We report that increasing the H3O+ concentration when lowering the pH reduces the intrinsic ionic conduction through phospholipid bilayers (Fig 1A), which is counter to what might be expected from increasing the H3O+ concentration. We attribute the conduction decrease to a decrease of the molecular area per lipid. These effects are seen at H3O+ concentrations in the range nM to μM despite these being very low concentrations compared to that of a typical bathing electrolyte solution of 135mM. The reason for the potency of the H3O+ ion is the high electric field gradients generated by the small size of the ion. These high field gradients make it a significant factor in determining the integrity of lipid bilayers. To describe these effects we use the critical packing parameter (CPP) = v/(a0l) (Israelachvili, Marcelja & Horn, 1980). Here v is the molecular volume, a0 is the molecular area at the oil/water interface and l is the length of the hydrocarbon chain wthin the assembled organisation. For planar geometries CPP = 1. For micellar geometries CPP=1/3. We present a model in which the pH dependent reduction in molecular area reduces a0 favouring a slight increase in CPP causing membrane lipids to migrate from highly curved defects (toroidal pores) already present in the membrane (Fig 1B), reducing the pore diameter. To support this model, we provide evidence of the effects of the hydronium ion on lipid geometry using neutron reflectometry (Fig 1C). In addition these geometrical constraints are likley to influence the lipid composition of membranes in organisms that have evolved in environments of widely differing pH. Those that evolve in highly acidic volcanic vents are predicted to possess shorter chain lipids than those that evolved in highly alkaline salt lakes, explaining these observed differences in nature (de Rosa et al., 1983: Mykytczuk et al., 2010).

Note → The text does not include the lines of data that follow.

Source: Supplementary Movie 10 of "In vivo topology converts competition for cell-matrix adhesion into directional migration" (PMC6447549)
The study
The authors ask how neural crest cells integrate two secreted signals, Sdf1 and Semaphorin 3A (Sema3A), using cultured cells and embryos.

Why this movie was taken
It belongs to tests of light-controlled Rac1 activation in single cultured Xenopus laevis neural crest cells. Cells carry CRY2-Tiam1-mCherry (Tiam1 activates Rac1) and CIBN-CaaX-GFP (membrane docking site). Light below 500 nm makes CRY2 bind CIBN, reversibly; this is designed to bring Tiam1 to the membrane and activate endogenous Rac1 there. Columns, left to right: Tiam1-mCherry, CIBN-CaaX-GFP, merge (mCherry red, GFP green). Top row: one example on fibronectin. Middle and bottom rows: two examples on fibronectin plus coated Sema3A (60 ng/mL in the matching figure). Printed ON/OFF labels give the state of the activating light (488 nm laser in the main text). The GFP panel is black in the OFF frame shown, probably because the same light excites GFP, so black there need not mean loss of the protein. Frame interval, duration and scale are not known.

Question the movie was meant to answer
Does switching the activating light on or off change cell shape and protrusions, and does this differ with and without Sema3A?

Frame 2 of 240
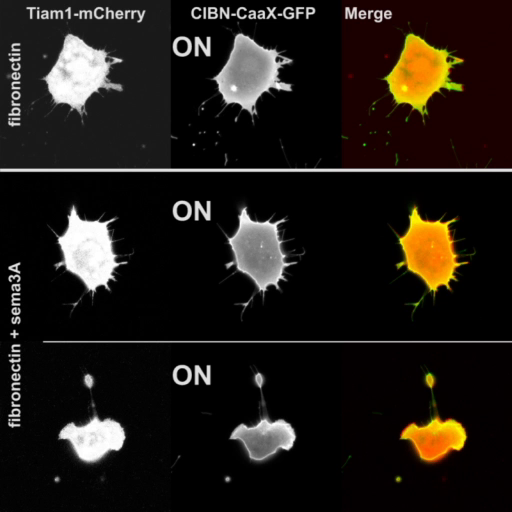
These are single Xenopus cephalic neural crest cells, migratory cells that grip fibronectin through integrins and advance by pushing out actin-rich protrusions. Rac1 normally drives the broad, branched-actin sheets called lamellipodia, while Sema3A, a repulsive cue, is known to restrain spreading and protrusion, probably in part by lowering Rac1 activity. Here light takes over one step: CRY2-Tiam1 should dock on CIBN at the plasma membrane, load Rac1 with GTP there, and release again in the dark. The experiment asks whether that input is enough to extend the cell edge, and whether it can override Sema3A.

The light is already on in all three cells, but their edges are still mostly spiky. The fibronectin cell is polygonal, with thin fibres and a few small blade-like protrusions on one side. The first Sema3A cell has inward-curved edges between its spikes, suggesting a contractile margin held at adhesion points; its fibres could be filopodia or retraction fibres. The second Sema3A cell is compact but already carries broad lobes, plus a thin tether ending in a swelling, probably a trailing remnant. CIBN outlines the membrane as designed, whereas Tiam1 is so bright throughout the cell bodies that recruitment cannot be judged. Earlier light exposure is unknown, so this is a starting point rather than a response.

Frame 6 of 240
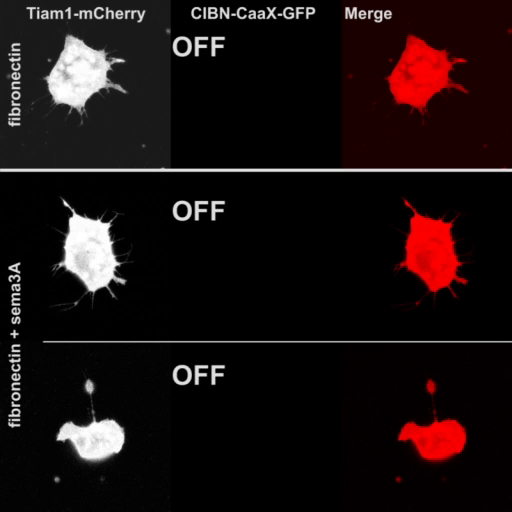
With the activating light off, CRY2-Tiam1 should start releasing CIBN, and Rac1 should return to its GDP-bound state as GAPs act on it. The cells mostly remodel their existing protrusions, with no collapse and no new broad sheet. In the fibronectin cell, the lower blade has narrowed into a longer, tapered process while the body stays polygonal. The first Sema3A cell has drawn in a corner on one flank, its pointed apex has become a long stalk with a widened tip, and a small blade has formed on the opposite flank, so local protrusion continues as the body narrows. The second Sema3A cell keeps its lobes, though one has narrowed, and its tether has shortened slightly, probably under tension.

The narrowing fits falling Rac1 activity, but ordinary edge turnover could produce it too. CRY2–CIBN release takes minutes in other systems, so some Rac1 activity may persist. CIBN cannot be followed without 488 nm excitation, and Tiam1 remains too bright to show release from the membrane.

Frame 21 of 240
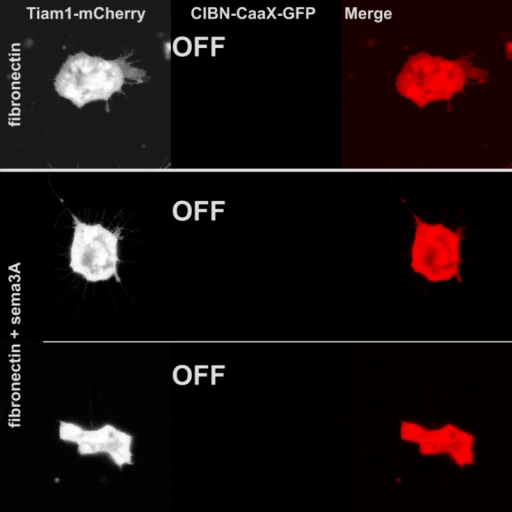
In the dark, the fibronectin cell polarises. Its separate blades on one flank widen and merge into a thin, fan-shaped lamella edged with spikes, while the opposite corner and fibres withdraw and the body elongates and shifts toward the fan. This looks like lamellipodial, branched-actin growth, probably driven by the cell's own Rac1 through integrin signalling, although residual or light-independent activity of the abundant Tiam1 could add to it. It weakens the earlier suggestion that this cell's narrowing blade reflected falling Rac1 activity.

The first Sema3A cell briefly enlarges its flank blade, then loses it as the lower body pulls in. Fine fibres remain over ground the cell once covered, so many are retraction fibres, and its stalk thins to a beaded thread. Contraction is outpacing spreading, as expected for Sema3A.

The second Sema3A cell reels in its tether and absorbs the swelling, supporting a trailing remnant, then stretches into an angular body with broad lobes at both ends. Sema3A therefore does not abolish protrusion here.

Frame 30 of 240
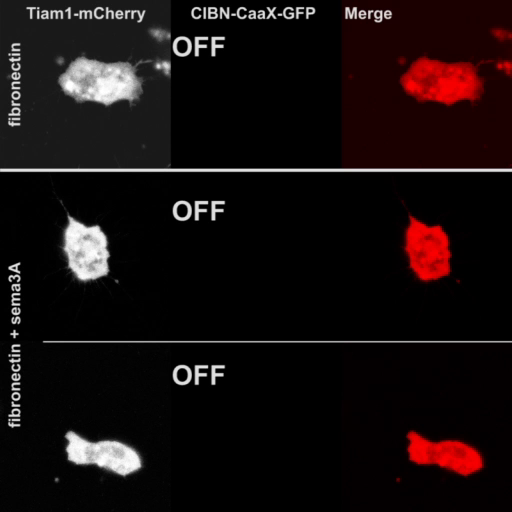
Still in the dark, two of the three cells turn protrusion into net movement. The fibronectin cell moves into its own fan: the thin lamella broadens along its lower side, then the thick cell body fills most of that ground, leaving only a narrow lamella and a few spikes ahead. The rear follows by a smaller amount, so the cell lengthens, probably because new integrin adhesions hold the front while myosin pulls the body forward.

The second Sema3A cell also translocates. Its leading end sharpens, then rounds into a broad lobe while the opposite end withdraws. Coated Sema3A therefore does not prevent this cell from polarising without activating light.

The first Sema3A cell pushes out a blunt corner lobe and then loses it, while its lower process snaps back, leaving a bead on a retraction fibre. The body shifts slightly toward its persistent stalk. Its protrusions form but do not last, perhaps because adhesion is weak or contractility high. This variation without light is the baseline for any later light response.

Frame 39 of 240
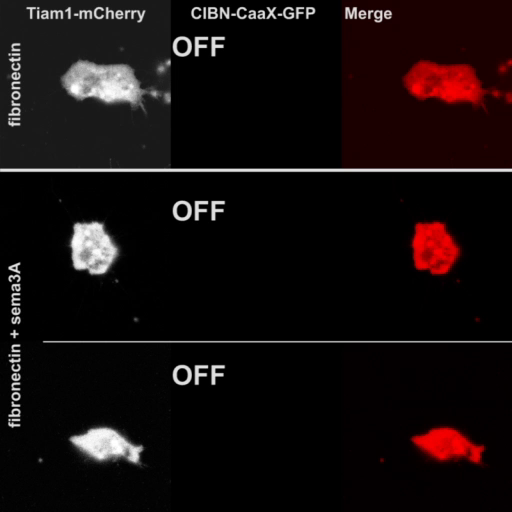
Still in the dark, the cells lose their broad or long protrusions, and two of the three stop moving. The fibronectin cell's narrow front lamella gives way to separate spikes and then a tapered, spiky corner, while the rear hardly moves and the body narrows at its waist. This probably reflects local branched-actin growth fading as bundled filaments and contraction remain.

The first Sema3A cell withdraws its stalk early, leaving a bead behind, so the stalk was not a lasting front. The body shortens and rounds until it covers about 40% less ground than when the light went off, and a flank bump gives way to fine spikes and then a blunt corner: new protrusions keep starting without spreading.

The second Sema3A cell keeps travelling the same way, at least as far as in the previous interval; the field itself shifts here, which hides the advance. Its leading lobe sharpens into a thin, forked process that still moves forward, while the opposite end widens briefly and then is pulled in faster, so the cell shortens as it goes. Rear contraction probably drives this more than new spreading. Falling Rac1 activity could explain the lost lobes, though the earlier growth in the dark makes spontaneous protrusion cycles equally plausible.

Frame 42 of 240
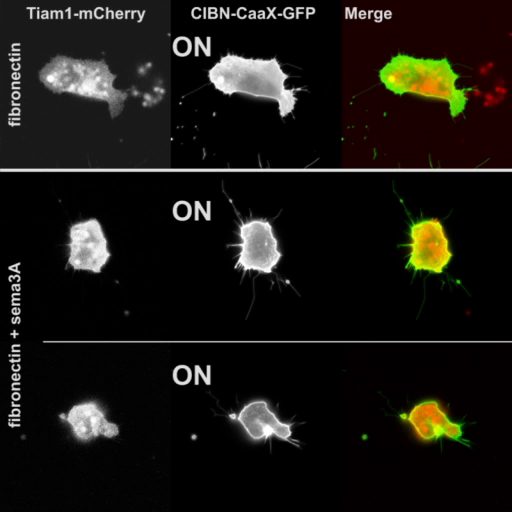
The activating light is back on, and this is the first lit image, so the cells have had a minute or less of input. CRY2-Tiam1 should dock on CIBN within seconds, as a similar CRY2–CIBN system does in other cells (PMC5309899), and load Rac1 with GTP, but the cells diverge. The fibronectin cell widens and turns its tapered, spiky corner into a thin, paddle-shaped lobe fringed with filopodia. This fits Rac1-driven branched-actin growth, though that corner was already active in the dark and a lobe could have started there without light.

The Sema3A cells do not spread. The first stays compact and draws back one flank corner; CIBN shows a membrane thread still linking it to the bead left by its withdrawn stalk, confirming a retraction fibre. The second shortens and rounds, its pointed end shrinking to a small knob and its forked process to a blunt lobe, probably because contraction still dominates. Its apparent displacement is mostly a shift of the field.

Tiam1 looks dimmer in all three cells, but it has been fading steadily since the start, so most of this is probably bleaching and not redistribution. It shows no clear rim yet, so recruitment remains unproven. The early difference fits Sema3A opposing the Rac1 input, but is too brief to establish it.

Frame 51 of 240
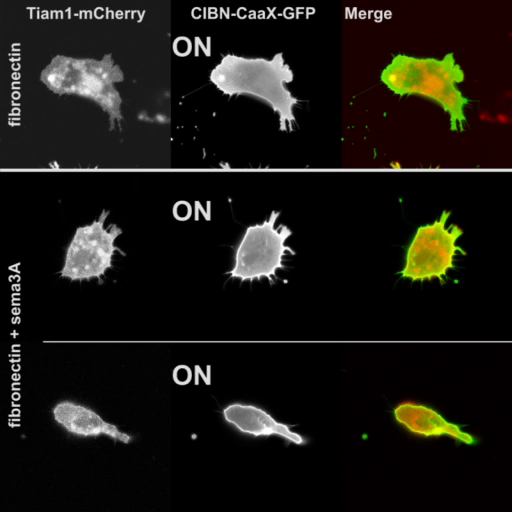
With the activating light on for about three minutes, two cells extend their edges, as expected if membrane Tiam1 is loading Rac1. The fibronectin cell pushes its paddle farther out, where it splits into finger-like processes, and raises a second, rounded lobe at the other corner of the same flank. The edge beside the paddle curves inward while the rear stays put, so the cell now has two competing fronts, probably with tension between adhesions.

The first Sema3A cell now spreads clearly: its CIBN-outlined footprint grows by about a third, short spikes appear around its margin, and one flank then sends out several blade- and finger-like protrusions. This reverses its steady shrinkage in the dark and weakens the earlier suggestion that Sema3A blocks the Rac1 input; the response may simply be slower here.

The second Sema3A cell responds differently. It draws in its knob and most spikes, then stretches into a smooth spindle with one narrow process, so it elongates without covering more ground.

A faint Tiam1 rim now appears along parts of the edge of both Sema3A cells, where none was visible in the dark. This fits recruitment to the membrane, but CIBN's rim sharpens too, so flattening or focus could contribute. Causation stays open, because the fibronectin cell grew similar protrusions in the dark.

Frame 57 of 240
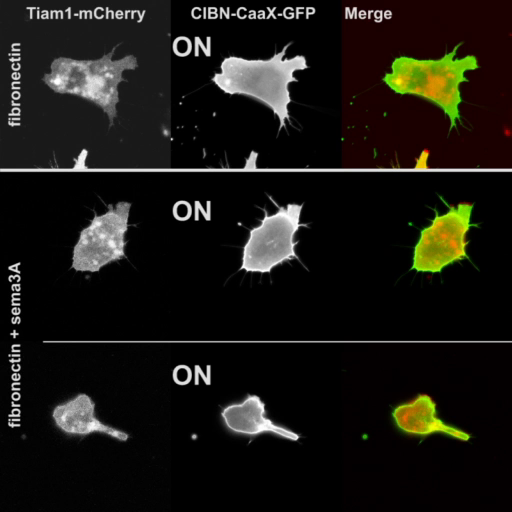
With the light still on, each cell now favours one site of protrusion, although the earlier competing sites have not all disappeared. In the fibronectin cell, the rounded lobe lengthens into a blunt process with spikes beside it, while the former paddle draws back to a taper trailing thin fibres, probably retraction fibres. One front seems to be winning, perhaps through competition for actin regulators or membrane tension.

The first Sema3A cell turns one of its blades into a club and then a broader, flat-ended lobe. Its body moves toward that lobe, leaving retraction fibres behind and pulling in the bead on its old thread. The second, until now a spindle, bulges out a broad lobe beside its narrowing process, so its lack of broad protrusion was temporary.

Sema3A therefore does not prevent polarised protrusion under light, but similar dark behaviour leaves causation open. Tiam1 ahead of CIBN at some tips probably reflects movement between exposures, not recruitment.

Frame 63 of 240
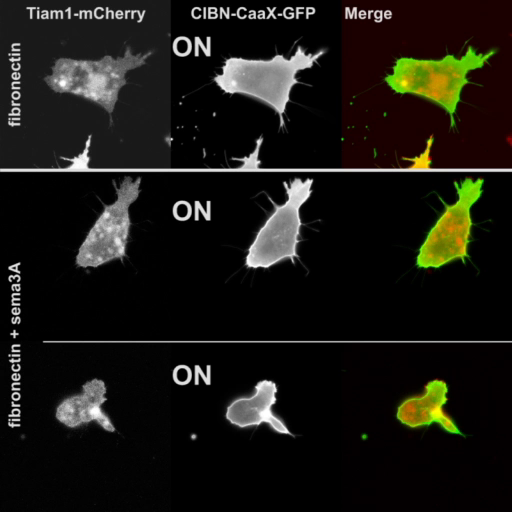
Under continued light, each cell builds up the protrusion it had begun to favour, with and without Sema3A. The fibronectin cell stretches its blunt process into a longer arm that then frays into spikes, while the former paddle shrinks to a thin tail. Its rear holds, so protrusion has not become migration.

The first Sema3A cell extends its lobe into a flared lamella on a neck, whose front then splits into fingers. The body tapers toward it and the rear creeps forward, leaving fibres, probably as adhesions at the front carry myosin-generated tension. The second grows its bulge into a rounded lobe as the older process shortens and tapers. Both markers brighten at its base, probably because cytoplasm and membrane pile up there.

CIBN lights whole cells, so the illumination is not confined to these fronts; internal polarity probably chooses the site, with Rac1 perhaps supporting growth. Tiam1 is not visibly enriched in these thin protrusions.

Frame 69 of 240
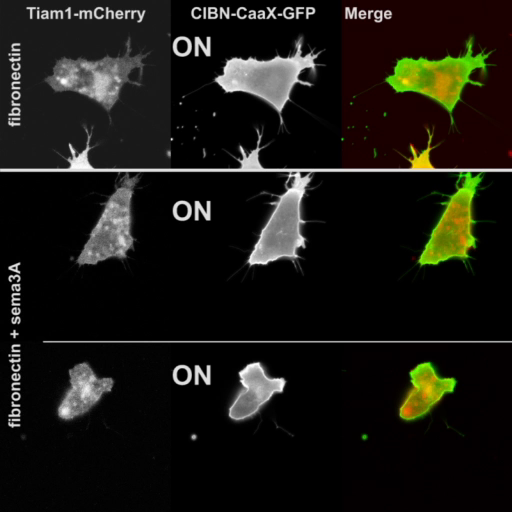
Under continued light, the second Sema3A cell settles the competition between its two processes. It rapidly withdraws the older one, leaving only branched retraction fibres, while its lobe broadens into a hood-like lamella and advances. The bright pile-up of both markers at the process base spreads out, supporting accumulated cytoplasm and membrane rather than local Tiam1 recruitment. The single front is brief: it then splits into two lobes with an inward-curved edge between them, perhaps because protrusion stalls or adhesion weakens there.

The first Sema3A cell pushes its lamella beyond the view, and its thick body follows, filling the former neck. The rear lags, so the cell stretches into a wedge and adds a small flank blade. The fibronectin cell instead breaks its arm into divergent fingers and spikes without moving its body.

Broad, advancing protrusions can therefore form on Sema3A under light, but Rac1 activation across the cell, if it occurs, does not hold them as one stable front.

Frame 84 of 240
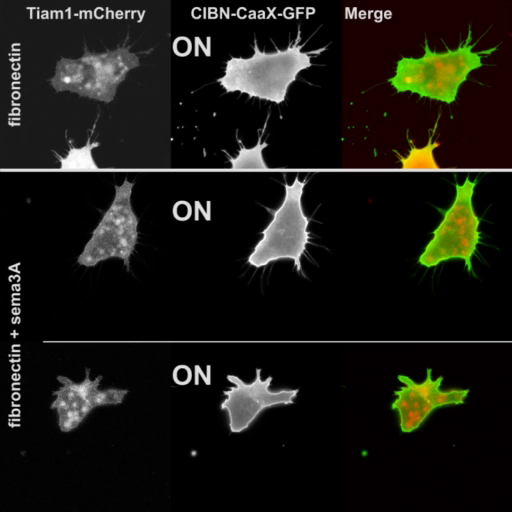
Still under activating light, all three cells shift from broad fronts to many narrow protrusions, though Rac1 is classically a driver of sheets. The second Sema3A cell keeps spreading as it does so, covering about a quarter more ground: it first widens its front lobe, then small tips appear along its edge and the lobe quickly breaks into separate fingers, while its other lobe lengthens into a spiky process. Its body advances little once field drift is discounted, so this is spreading and not migration. The first Sema3A cell loses its advance: its front draws back and narrows to a neck, and spikes fan out from its flank and rear, while its footprint stays well above its size in the dark. Because the rear holds still, many are probably new filopodia rather than retraction fibres.

The fibronectin cell absorbs its tail and fills its inward-curved edge, becoming fuller in outline and spiky nearly all around without gaining area.

Cell-wide Rac1 activation could spread protrusion this way, perhaps with Cdc42 or formins building filopodia, but spontaneous cycling remains possible. Tiam1 looks more punctate in the second Sema3A cell; light-induced CRY2 clustering, vesicles or focus could explain that, and it does not show membrane recruitment.

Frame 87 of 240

The impact of the H3O+ ion concentration on the hydrogen bonding within the polar groups of lipid membranes provides an explanation for the actions of some non-pore forming antimicrobial peptides on lipid bilayers.
de Rosa M, Gambacorta A, Nicolaus, Grant W.D. (1983) Microbiology 129: 2333-2337.
Israelachvili JN, Marcelja S, Horn RG. (1980) Q Rev Biophys 13: 121-200.
Mykytczuk NCS, Trevors JT, Ferroni GD, Leduc LG. (2010) Extremophiles 14: 427-441.